I won't show and discuss all the code, but we'll look at one of those scripts, namely the list-things.js script that prints the entire collection of favorite things from a collection (table) called things in the scottdb database. It runs and completes, rather than starting up a server, but you run it using node. We'll see that after looking at the code. Remember, this is JavaScript, which many of you don't know. So try not to get tripped up on syntax. We'll walk through this code in class.

// Followed example at
// http://mongodb.github.io/node-mongodb-native/3.2/tutorials/connect/

const MongoClient = require('mongodb').MongoClient;
const assert = require('assert');

// Connection URL
const url = 'mongodb://localhost:27017';

// Database Name
const dbName = 'scottdb';

// Create a new MongoClient
const client = new MongoClient(url, { useUnifiedTopology: true} );

var findThings = function(db, callback) {
    var col = db.collection('things');
    col.find({}).toArray( function(err, docs) {
        assert.equal(null, err);
        console.log('Found the following documents:');
        for( var i = 0; i < docs.length; i++ ) {
            console.log(i+': ',docs[i].thing);
        }
        console.log('after listing all documents');
        callback();
    });
};

// Use connect method to connect to the Server
client.connect(function(err) {
    assert.equal(null, err);
    console.log("Connected successfully to server");

    const db = client.db(dbName);
    var close = function () {
        client.close();
        console.log('after closing database');
    }
    findThings(db, close);
    console.log('after executing findThings');
});

Things to note in the code:

  • the accumulation of callbacks, though promises would ameliorate that
  • the way that the database connection is closed after we are done, namely by passing a callback function through several layers of function calls so that after we are done with the database, it gets closed.
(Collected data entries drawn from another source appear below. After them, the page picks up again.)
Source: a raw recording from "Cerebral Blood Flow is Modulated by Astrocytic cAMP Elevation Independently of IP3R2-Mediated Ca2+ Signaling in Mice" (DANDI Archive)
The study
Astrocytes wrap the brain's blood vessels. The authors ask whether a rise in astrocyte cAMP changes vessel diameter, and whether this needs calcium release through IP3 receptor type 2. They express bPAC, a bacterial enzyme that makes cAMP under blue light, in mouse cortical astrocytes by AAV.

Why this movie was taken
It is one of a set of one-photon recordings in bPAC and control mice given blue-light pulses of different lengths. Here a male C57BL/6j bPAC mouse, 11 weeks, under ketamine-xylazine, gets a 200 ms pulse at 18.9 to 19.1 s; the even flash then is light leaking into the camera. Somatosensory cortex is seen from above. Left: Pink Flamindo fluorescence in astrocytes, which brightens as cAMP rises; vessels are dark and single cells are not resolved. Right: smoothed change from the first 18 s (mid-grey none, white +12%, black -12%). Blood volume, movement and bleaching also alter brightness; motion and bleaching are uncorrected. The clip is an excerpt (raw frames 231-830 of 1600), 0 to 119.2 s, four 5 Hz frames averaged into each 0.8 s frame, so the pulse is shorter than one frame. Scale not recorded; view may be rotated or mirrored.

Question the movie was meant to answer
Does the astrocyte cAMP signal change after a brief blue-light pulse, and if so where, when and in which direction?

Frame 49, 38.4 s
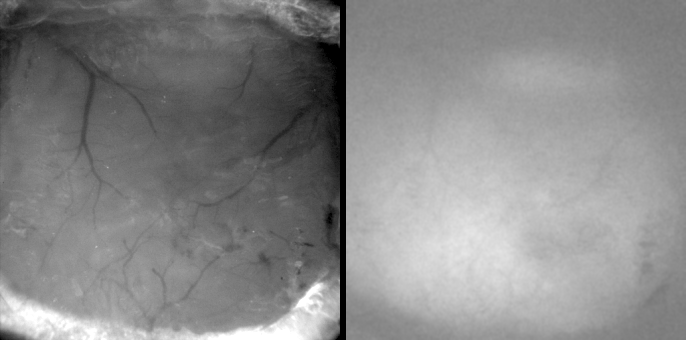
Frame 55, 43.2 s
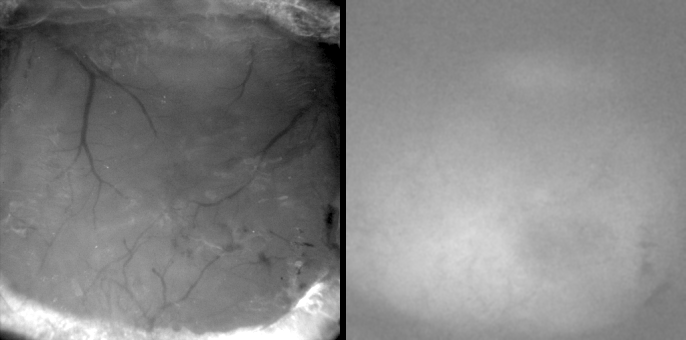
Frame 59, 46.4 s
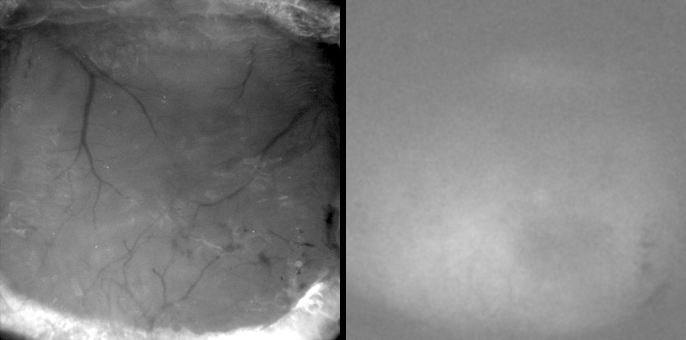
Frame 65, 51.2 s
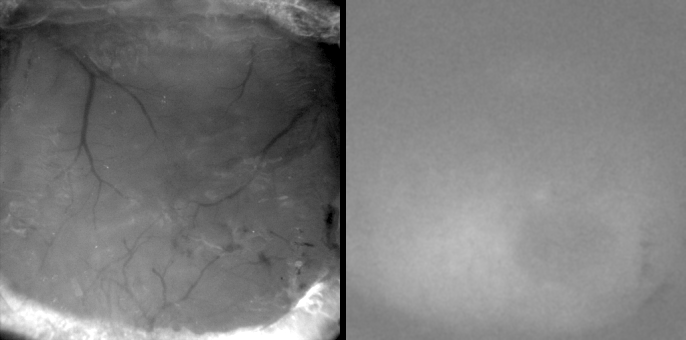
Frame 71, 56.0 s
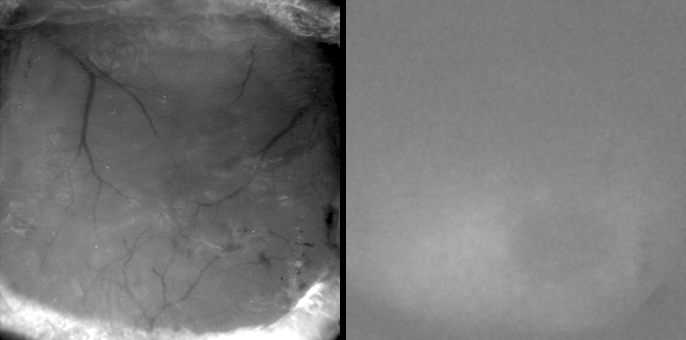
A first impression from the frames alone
A smooth, sharply bounded oval loses its cAMP-sensor signal before the tissue on both sides. Frames: at 20.0-33.6 s this area holds only a small irregular weak patch. From about 38 s a larger smooth oval emerges, is clearest at 44-56 s, and blends in by about 64-67 s. From the notes: its shortfall doubles (0.4 to 0.8%) while everything fades, and it halves near 46 s against 51-52 s around it, even where the neighbouring peak was lower. The same oval appears later after a 1 s pulse in this mouse. Inference: low sensor expression or a fixed blood veil scales a response but does not shorten it. This may therefore be an astrocyte domain with faster phosphodiesterase clearance or a lower bPAC dose, the altered core of a virus injection, or a delayed local rise in blood volume that follows cAMP. The sharp outline after a smooth peak makes duration a separate spatial variable from amplitude.

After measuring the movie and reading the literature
Oval cortex patch loses cAMP signal earlier
In one mouse, in both recordings opened, a fixed oval of cortex loses its light-triggered astrocyte cAMP signal a few seconds sooner than the tissue around it although both reach the same average peak; two other mice with the light-driven enzyme show no such oval, and the cause is untested.

In both recordings of one mouse (2 of 2), and in none of two other bPAC mice, an oval of cortex loses its astrocyte cAMP signal early. Its cause cannot be tested here: there is no staining, drug, injection map or blood-reflectance channel.

After a 200 ms blue pulse the signal rises over most of the window, holds to about 34 s, then fades unevenly. A map of the time at which each point falls to half its own peak shows an oval of about 104 x 78 px just right of the strongest zone. Inside, half-time is 46-47 s; outside, about 52 s on three sides and 49.6 s above. The contrast, -4.9 s, lies outside what the same mask gives elsewhere in this movie (-0.65 to +1.5 s). Without drift correction it is 3.4 s, so its size depends on that step but its presence does not; it is also there in the unsmoothed panel and in odd and even frames. Movement is negligible, and resting brightness has no step.

The reader's main point holds: mean peak is equal in oval and ring (7.46 and 7.49%), though the left side peaks higher, and across the whole field peak and duration do go together. The edge is graded and creeps outward, so 'sharply bounded' is too strong, and the early shortfall is not seen against the full ring.

After a 1 s pulse the oval returns, with a gap of 6.5 s. Its shortfall is largest near 50 s after the short pulse and near 88 s after the long one, when the vessels' extra darkening has mostly gone. This argues against delayed dilation, though capillary volume was not measured. The two controls show no oval but also no cAMP rise.

A simple model needs about 13% less bPAC activity, 13% faster clearance, or 12% shorter bPAC lifetime; the fits are nearly equal and all under-predict the gap. The slightly faster rise on three of four sides leans towards clearance, against my preferred reading; it is absent on the left and close to the light leak. I still prefer uneven virus expression as the simpler account, since pulse length is known to set both size and duration of this sensor's response to bPAC and AAV expression and gliosis are focal at injection sites. That is inference.

Nearest known is the bPAC and sensor work in cultured cells (PMC5544736); what remains new is a bounded area of living cortex with shorter duration at equal mean peak, in one animal. The source paper could not be read.

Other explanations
1) Faster cAMP removal (phosphodiesterase or altered astrocytes), about 28%. For: marginally best fit; faster normalised rise on three of four sides. Against: not faster on the left; the t50 ratio is not constant across pulses (1.20 then 1.12, right); rise sits beside the light leak.
2) Delayed local blood-volume rise, about 5%. For: vessels darken after the pulse; no reflectance channel. Against: the trunk's extra darkening is largest near 22-27 s and nearly gone by 46 s (200 ms) or 80-85 s (1 s), as do vessels in the oval even sooner, whereas the oval's shortfall is largest near 50 s and 88 s. Parenchymal capillary volume was not measured.
3) Fixed veil, low sensor expression or window feature alone, about 5%: these scale or offset but do not shorten a normalised trace; no baseline step. Different depth mix, about 7%, not excluded.
4) Dim spot in the blue light, about 4%: leak inside/outside 0.93 and 1.07 in controls; the leak in this mouse is mixed with sensor signal, so its own illumination is untested.
5) Sensor affinity shift, about 1%: fits worse (rms 0.274).

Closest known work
Nearest, PMC5544736 (opened, passages): Pink Flamindo with bPAC in HeLa cells; peak and duration depend on blue-light duration. Same sensor and enzyme. Left as new: a bounded area of living cortex whose duration differs at equal mean peak, in one mouse.
PMC8522238 (opened, passages): bPAC and PACmn in neurons; current decay half-times 10 and 6.4 s; no spatial domain.
PMC6981284 (opened, passages): Pink Flamindo in cortical astrocytes in vivo; cell-to-cell amplitude heterogeneity under noradrenaline, not explained by basal probe intensity; not duration.
PMC10944330 (opened, passages): AAV8 in mouse sensorimotor cortex gives focal expression and gliosis at injection sites; no cAMP.
PMC3169605 (opened, one passage): phosphodiesterase Km and saturation in HEK293 cells.
PMC10487464 (opened, passages): overlapping authors, astrocyte Gq stimulation under thinned skull; no cAMP imaging.

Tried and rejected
A flat t50 threshold took only part of the oval and overlapped poorly between movies (IoU 0.46); replaced by the ellipse fit. Shift against stretch of the decline did not decide. Adding -1 to +1.5% drift to the 1 s movie leaves the gap in every sector, 4.6-7.7 s; dropping drift correction shrinks it to 3.4 s after 200 ms. Leak maps of bPAC mice are contaminated by sensor signal. The null positions overlap and come from the upper cortex, which is smoother, so they are a guide, not a p value. One plot script failed and was rerun.
Could processing have made it? Averaging four frames to 0.8 s cannot create a 3-5 s gap, and odd and even frames agree; the unsmoothed panel shows it, so display smoothing did not. The excerpt ends before the 1 s response has fully faded, so that movie's drift is borrowed. One-photon projection mixes depths, so a depth difference could contribute.

When we run this with an empty collection, the output looks like this:

$ node list-things.js 
Connected successfully to server
after executing findThings
Found the following documents:
after listing all documents
after closing database
$

Note the order that the "after" strings are printed when the code is run. This demonstrates exactly the execution order from our very first node example, where 'World' is printed before the readFile completes:

console.log('Hello');
fs.readFile('/path/to/file', function(err, data) {
    // do something ...
});
console.log(' World');

A web application combining Node.js with MongoDB

A few years ago, students asked me to create a complete, albeit small, web application using Node.js and MongoDB. If you're interested, you can read more about this web app with Node.js and MongoDB, including source code.

Summary

  • Node.js and MongoDB are real players in the database world for good reason: performance
  • They do certain things very well:
    • Inserting documents (rows)
    • Handling unstructured data
    • Iterating over documents to search
    • Handling I/O-bound HTTP requests
    • Sharding to spread databases over multiple servers.
  • They (mostly) don't do other things:
    • Joins, so no normalized databases
    • Compute-bound HTTP requests (though they can with additional threads).

  1. For many scenarios, the denormalized data model (embedded documents and arrays) will continue to be optimal for your data and use cases instead of multi-document transactions. That is, for many scenarios, modeling your data appropriately will minimize the need for multi-document transactions. 

  2. In the very olden days, relational database tables were fixed size, and there was no varchar() datatype, only char(). The advent of varchar() meant that the rows aren't quite fixed size, but they aren't hierarchical and as complex as the MongoDB documents.